Real gross domestic product increased 0.3% in the third quarter, after remaining essentially flat over the first half of the year, Statistics Canada reported Monday.

Most of the third quarter gain occurred in July, StatsCan said. Economic activity declined in August before edging up 0.1% in September ahead of the financial market meltdown in October.

Canadian producers increased their output in the third quarter, StatsCan said. The production of goods rebounded in the third quarter following four consecutive quarterly declines. The increase was led by the mining sector, notably support activities for oil and gas extraction, as well as construction. The manufacturing sector edged up while forestry continued its decline. Production in the services industries continued to grow, with notable gains in the public sector and, to a lesser extent, in retail trade and wholesale trade.
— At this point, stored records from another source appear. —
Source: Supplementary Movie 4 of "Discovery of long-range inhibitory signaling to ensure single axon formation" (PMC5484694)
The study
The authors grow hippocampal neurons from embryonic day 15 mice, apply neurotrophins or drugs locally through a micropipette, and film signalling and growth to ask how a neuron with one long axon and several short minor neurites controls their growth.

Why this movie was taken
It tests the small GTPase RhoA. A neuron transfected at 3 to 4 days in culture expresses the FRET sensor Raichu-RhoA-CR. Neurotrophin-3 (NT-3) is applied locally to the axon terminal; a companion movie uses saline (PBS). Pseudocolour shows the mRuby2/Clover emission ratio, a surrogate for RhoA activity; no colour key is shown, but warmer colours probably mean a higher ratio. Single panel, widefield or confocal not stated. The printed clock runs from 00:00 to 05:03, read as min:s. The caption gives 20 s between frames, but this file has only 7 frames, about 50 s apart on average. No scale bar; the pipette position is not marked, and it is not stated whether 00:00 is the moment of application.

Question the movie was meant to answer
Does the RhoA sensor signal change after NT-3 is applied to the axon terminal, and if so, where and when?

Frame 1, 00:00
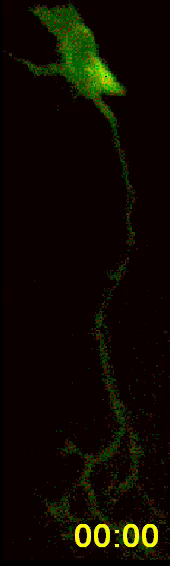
This young hippocampal neuron has already polarised: the soma carries at least one short minor neurite and sends out a single long axon, which ends in a spray of fine branches. RhoA cycles between a GTP-bound active form, loaded by GEFs, and a GDP-bound form, restored by GAPs. Active RhoA drives Rho-kinase and actomyosin contraction, which in many neurons restrains neurite outgrowth. Raichu-RhoA-CR registers the local GEF/GAP balance: when its RhoA moiety loads GTP, it folds onto a RhoA-binding domain and FRET from Clover to mRuby2 rises.

NT-3, acting mainly through TrkC, reaches only the axon terminal, so the experiment asks whether RhoA responds there, or also in the distant soma and minor neurites, which would require a signal to travel the axon's length.

For now RhoA activity looks fairly low throughout the neuron. Most of the soma, the minor neurite and the axon give a similar ratio, while a patch on the side of the soma near the axon base reads somewhat higher. That patch may be a real local pool of active RhoA, but cell thickness could contribute if brightness also encodes intensity. The thin axon and its branches are dim and speckled, so small differences there are unreliable. Whether NT-3 has already arrived is unknown, making this only a provisional baseline.

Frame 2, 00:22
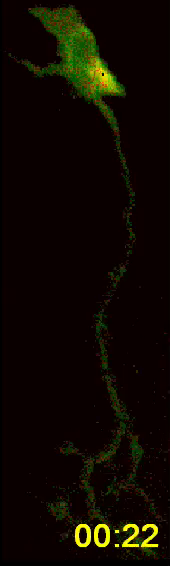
RhoA activity has started to rise through most of the soma, not only in one place. The pool near the axon base moves up by about a sixth of the displayed ratio range, while the rest of the cell body, including its far end, moves up by about a tenth. A change this broad suggests that RhoGEFs are beginning to outpace GAPs across the cell body, although one 22 s step could still include a shift in focus or detection. The region over the probable nucleus moves least.

The first stretch of axon and the minor neurite may be shifting the same way, but by no more than their speckle allows. The terminal branches are so dim that their speckle is close to a random mixture, so a modest RhoA response where NT-3 is delivered could not be seen. One branch looks thicker along a short stretch, perhaps cytoplasm or membrane moving within it. The minor neurite keeps its length, so there is no sign yet of RhoA-driven retraction.

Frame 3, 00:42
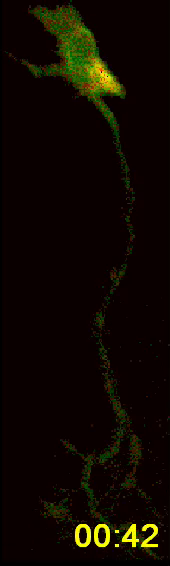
RhoA activation is now a sustained trend through the soma: over these 20 s the pool near the axon base and the rest of the cytoplasm climb by similar amounts, with a clear gain along the side of the soma bearing the minor neurite. GEF activity is therefore probably outpacing GAP activity through much of the cell body, with the corner pool highest because it started higher and rose more in the first step. The far end of the soma and the probable nucleus gain little this time. If NT-3 at the terminal is the cause, a signal must have covered the axon quickly. That would suit a propagating signal such as calcium better than motor-driven endosomes, but the application time is unknown, so no speed follows.

The axon shaft shows no resolvable travelling front of RhoA activity. At the terminal, a short side branch has swung and straightened, ordinary motility for fine processes, while the thickened branch reads slightly higher, within its speckle. The minor neurite now reads somewhat higher than at the start, though with few pixels to judge by. It has kept its length, so no contraction is evident yet.

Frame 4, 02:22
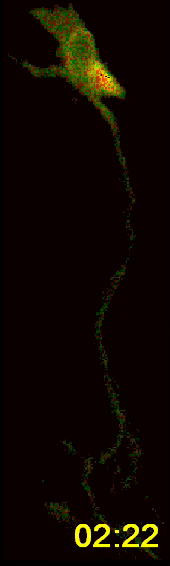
RhoA activity in the soma has climbed further and broadly: after another 100 s the pool near the axon base and the rest of the cytoplasm are each up by a similar step, and the region over the probable nucleus has risen too. Persistence argues against a brief fluctuation and fits GEF activity still exceeding GAP activity across the cell body. Any calcium signal from the terminal would have to be sustained or repeated, or to start GEF activation that outlasts it. The rise per unit time is slower than before, though the long gap could hide a peak. Uneven bleaching of Clover and mRuby2 could also drift the ratio, so the saline movie matters.

The first stretch of axon leaving the soma now reads higher than at the start, so the rise is not confined to the cell body. Farther out, the shaft and terminal branches still show no coherent rise. They look thinner and broken, most likely because their dim sensor signal is falling below threshold; true retraction is not established. The minor neurite holds its raised ratio and its length, so higher RhoA has not visibly shortened it.

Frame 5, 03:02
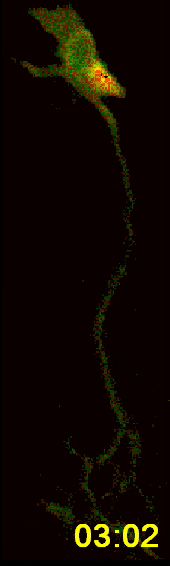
RhoA activity is now levelling off through most of the soma and gaining only in the pool near the axon base. Over these 40 s the core of the pool reads slightly higher, while the rest of the cytoplasm holds its raised level. GEF activity and GAP activity may be reaching a new balance there, with net loading of RhoA continuing only in the corner. The pool also brightens a little, so thickness or focus could contribute to this last gain. The few dark pixels inside it most likely mark clipped brightness rather than inactive RhoA or an off-scale ratio: similar pixels appear in the companion saline neuron at its brightest spot, where the ratio is low. A rounded region beside the pool, probably the nucleus, remains lower than the surrounding cytoplasm but well above its starting level. RhoA works mainly at membranes, so cytoplasm above and below the nucleus may supply part of that signal.

The terminal branches are again continuous where they looked broken, and the side branch rejoins its parent. The earlier thinning was therefore mostly lost signal, not retraction. Their mixed ratio still shows no trend, so RhoA activation at the NT-3 site remains undetected. The minor neurite has not visibly shortened.

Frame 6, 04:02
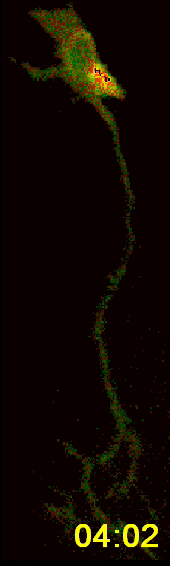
RhoA activity in the soma stays high but has stopped climbing clearly. The pool near the axon base reads about the same or slightly lower than a minute ago, and the rest of the cytoplasm is the same or slightly higher. A raised plateau means that GTP loading and hydrolysis are now roughly balanced at a higher level of active RhoA, rather than RhoA returning to its starting state. More core pixels in the pool have gone dark, probably because brightness is clipped there, so they are no evidence of a further rise.

The raised ratio in the minor neurite and the first stretch of axon is also steady. The terminal branches look fuller and the side branch straighter, with a more solid tip. Some swelling or membrane movement is possible, but isolated specks around the terminal have increased too, so a shift in focus or detection probably explains much of it. Their ratio remains mixed, with no clear RhoA response at the NT-3 site. The minor neurite keeps its length: a minute more of high RhoA has produced no visible retraction.

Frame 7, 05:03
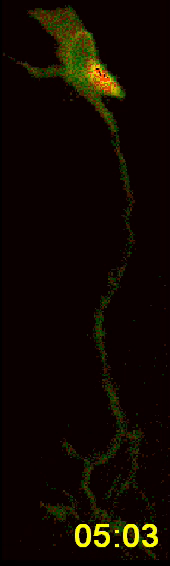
RhoA activity in the soma ends the movie on its raised plateau: over the last minute the pool beside the axon base is unchanged and the rest of the cytoplasm eases slightly. The probable nucleus stays lower than the cytoplasm around it, but everything in the soma remains well above its starting level. The dark core pixels have become fewer, and the high-ratio area of the corner has not widened. GEF and GAP activity therefore look balanced at a higher level of active RhoA, with no recovery to baseline five minutes into the recording.

The minor neurite has not retracted, although its own ratio is still raised. Its thin tip is detected slightly farther out, so Rho-kinase contraction is either not engaged there or too slow to shorten it within minutes. The terminal branches look sharper and sparser, with fewer stray specks, so their earlier fullness was mostly detection; their ratio remains mixed.

The movie therefore supports a RhoA rise through the whole soma, highest beside the axon base, that extends into the minor neurite and first stretch of axon, far from the NT-3 site. The farther axon and terminal show no resolvable response or wave. The companion saline neuron shows no such climb in its soma, which favours NT-3 as the cause, but each movie shows one cell and the application time remains unstated.

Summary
RhoA switches between a GTP-bound form, loaded by GEFs, and a GDP-bound form restored by GAPs. Active RhoA can engage Rho-kinase and actomyosin contraction, which in many neurons restrains neurite growth. Raichu-RhoA-CR reports the local balance. At 00:00 the polarised neuron has a mostly low ratio, with a modestly higher pool in the soma corner beside the axon base. The ratio then rises through the whole soma at 00:22, 00:42 and 02:22, fastest at first. From about 02:22 to 03:02 it levels off and stays raised to 05:03 without recovery. Over the movie the corner gains about a third of the displayed range, the rest of the cytoplasm about a quarter, and the region over the probable nucleus about a fifth. The minor neurite and the first stretch of axon rise as well. The farther axon and terminal show no coherent change; most apparent thinning and thickening there was detection. The minor neurite never clearly shortens. GEF activity probably outpaced GAP activity across the cell body for two to three minutes before a new balance, without evident contraction.

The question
Partly. The RhoA sensor ratio rises throughout the soma, is visible by 00:22, clear by 00:42, and sustained from 02:22 to 05:03. The minor neurite and axon base follow, less precisely measured. The terminal, where NT-3 is applied, shows no resolvable rise, but its dim speckle is close to a random mixture and could hide one. In the companion saline movie, seven frames of another neuron show no climb in the soma, which argues against routine bleaching or drift. That neuron sits at the bottom of the displayed range, so a small rise could be hidden, and its scaling may differ. The pattern fits long-range signalling from terminal to soma. It does not prove that NT-3 caused it, because the application time is unstated, no earlier baseline is shown, and each condition is one cell.

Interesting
1. The rise is cell-body-wide, with only a moderate excess beside the axon base. That corner is also the brightest part of the cell and brightens further, and the saline neuron has a bright spot in the same place with a low ratio. Thickness, focus or clipped pixels may therefore exaggerate the excess, though a GEF held there, perhaps near the Golgi or on microtubules, remains possible. Confidence is high in the broad rise, low in a special focus. Test with raw channels, a RhoA-insensitive sensor, and Golgi and GEF markers.

2. The minor neurite keeps its length although its own ratio rises. Contraction may simply act later: in the companion movie of Rho-kinase photoactivation in the soma, a minor neurite's thin tip is still present after 5 to 10 min and clearly shorter only by about 25 min, taking 5 s per frame. Confidence is high that there is no large retraction here, moderate that RhoA rises in the neurite, and low on why it does not shorten. Test with longer imaging, a myosin phosphorylation readout and Rho-kinase inhibition.

3. The soma responds far from the stimulus, so another messenger probably carries the signal. In the companion NT-3 calcium movie, a different neuron shows repeated brief calcium rises along the axon, soma and minor neurites, several within the first 40 s; the saline neuron shows only slow brightening. Flashes that brief, followed by a RhoA plateau, would need a step that outlasts calcium. The proposed cascade is CaMKI, then the RhoA activator GEF-H1, in the cell body (review from the neuronal polarity literature, PMC6491837). Confidence is moderate; neither movie shows calcium and RhoA in one cell. Test with simultaneous calcium and RhoA imaging, calcium blockade confined to the shaft, and GEF-H1 loss.

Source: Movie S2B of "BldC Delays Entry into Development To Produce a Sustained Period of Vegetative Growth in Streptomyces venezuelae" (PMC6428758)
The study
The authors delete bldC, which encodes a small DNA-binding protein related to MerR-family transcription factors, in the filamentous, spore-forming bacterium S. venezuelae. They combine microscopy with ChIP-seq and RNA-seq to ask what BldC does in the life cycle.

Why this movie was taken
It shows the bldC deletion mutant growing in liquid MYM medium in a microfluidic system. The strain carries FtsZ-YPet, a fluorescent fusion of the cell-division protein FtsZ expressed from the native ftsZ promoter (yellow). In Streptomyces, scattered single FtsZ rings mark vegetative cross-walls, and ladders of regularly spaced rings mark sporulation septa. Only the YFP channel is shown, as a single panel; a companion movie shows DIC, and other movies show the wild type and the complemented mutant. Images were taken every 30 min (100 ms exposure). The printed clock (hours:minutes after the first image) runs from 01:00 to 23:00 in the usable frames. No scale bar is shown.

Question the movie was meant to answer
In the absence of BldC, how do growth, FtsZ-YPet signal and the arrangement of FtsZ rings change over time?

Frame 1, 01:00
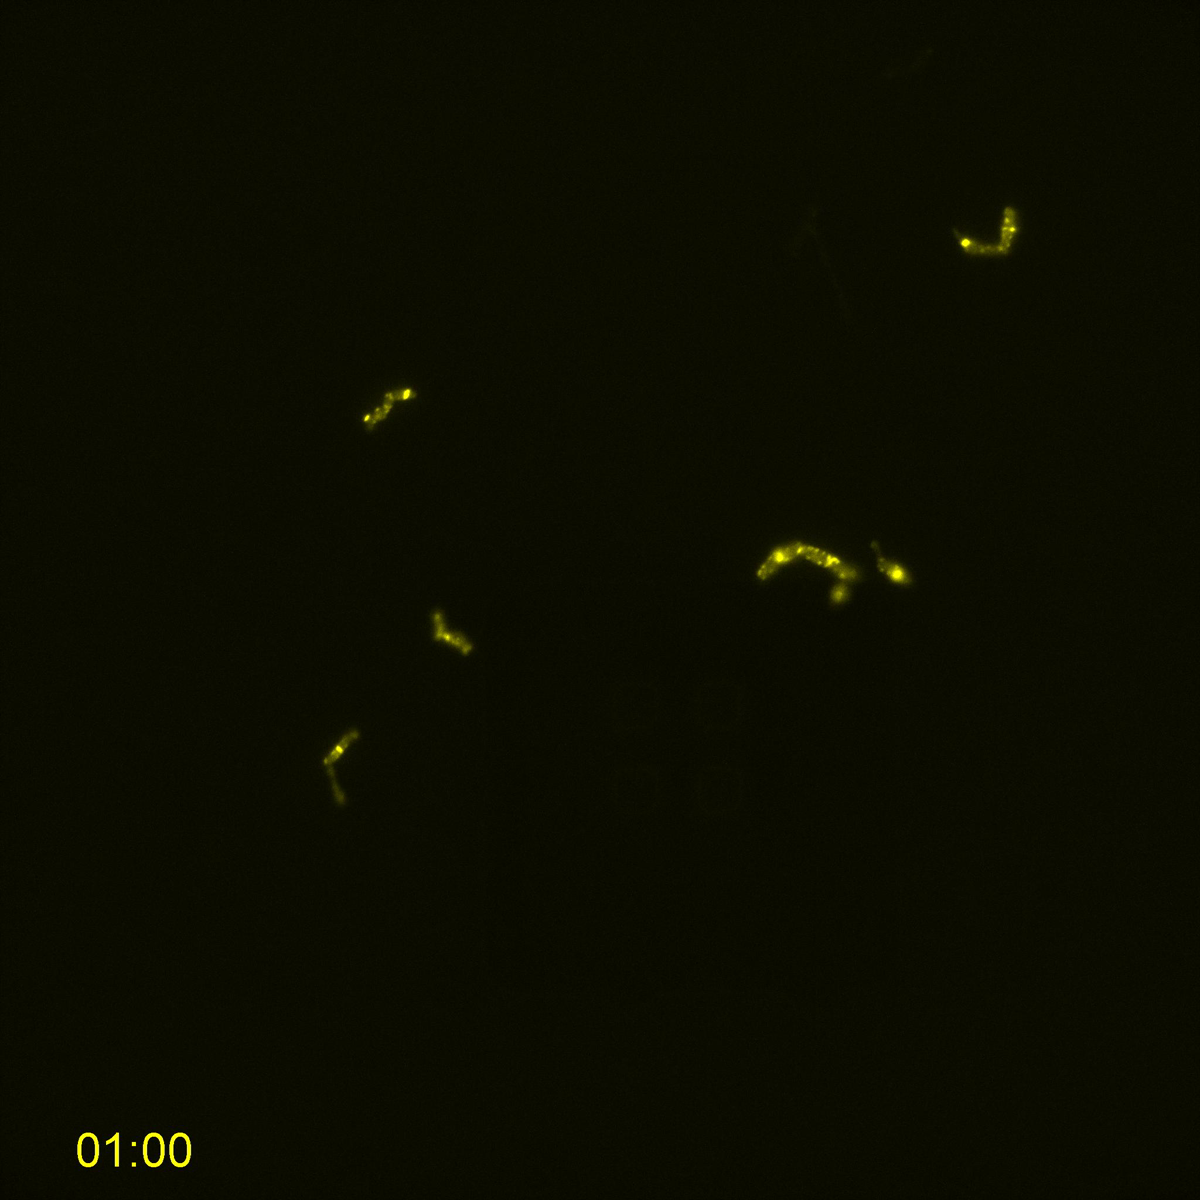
Streptomyces venezuelae grows as a branching mycelium. Its hyphae extend at their tips, where, from other work, DivIVA-based complexes direct new wall synthesis. FtsZ, a tubulin-like GTPase, has two jobs in this life cycle. In vegetative hyphae it forms occasional single rings that build cross-walls, which divide the filament into compartments without separating them. In sporulation, FtsZ levels rise and ladders of rings cut a hypha into prespores. Bld regulators control when growth gives way to development, and from other work BldC acts as a repressor that sustains vegetative growth [PMC5859096]. Here bldC is deleted, so the movie tests whether losing this protein changes when, where and how regularly FtsZ assembles. FtsZ-YPet, made from the native promoter, reports both FtsZ abundance and its arrangement.

The mutant is at the start of outgrowth: about half a dozen short, isolated, often bent cells, with no branched mycelium yet. In the companion DIC movie they are straight rods joined end to end at angles, with no round spore, so they are more likely short hyphal fragments than germinated spores. Two more fragments near the top, obvious in DIC, are almost dark in this channel. Elsewhere FtsZ-YPet sits in irregular puncta and a few brighter spots over a diffuse pool. Some bright spots may be early cross-wall rings, but no cell carries a convincing, evenly spaced sporulation ladder.

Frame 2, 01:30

StatsCan noted that economic growth has been weak since the beginning of the year, as foreign demand has weakened and growth of domestic demand has slowed. Exports declined for the fifth consecutive quarter and growth of final domestic demand decelerated to 0.1%, largely as a result of a slowdown in consumer expenditure.

“The instability of world financial markets did not appear to have a significant impact on funds borrowed in domestic financial markets in the third quarter,” StatsCan said. However, funds borrowed by the domestic non-financial sectors on financial markets slowed. The fluctuation was similar to that which has typically been observed in the past.

“The reduction in funds borrowed by the household sector was partially offset by increased borrowing by non-financial corporations in the third quarter, which accounted for just over one-third of all funds raised, driven by an increase in bank loans,” StatsCan said.

The modest growth was partially driven by non-residential structures and higher inventories, neither of which are sustainable going forward, according to BMO Capital Markets deputy chief economist Douglas Porter.

“Fourth quarter GDP will quite likely be negative, as the deepening U.S. downturn digs more heavily into exports and domestic demand is hit by sagging consumer and business confidence,” Porter said.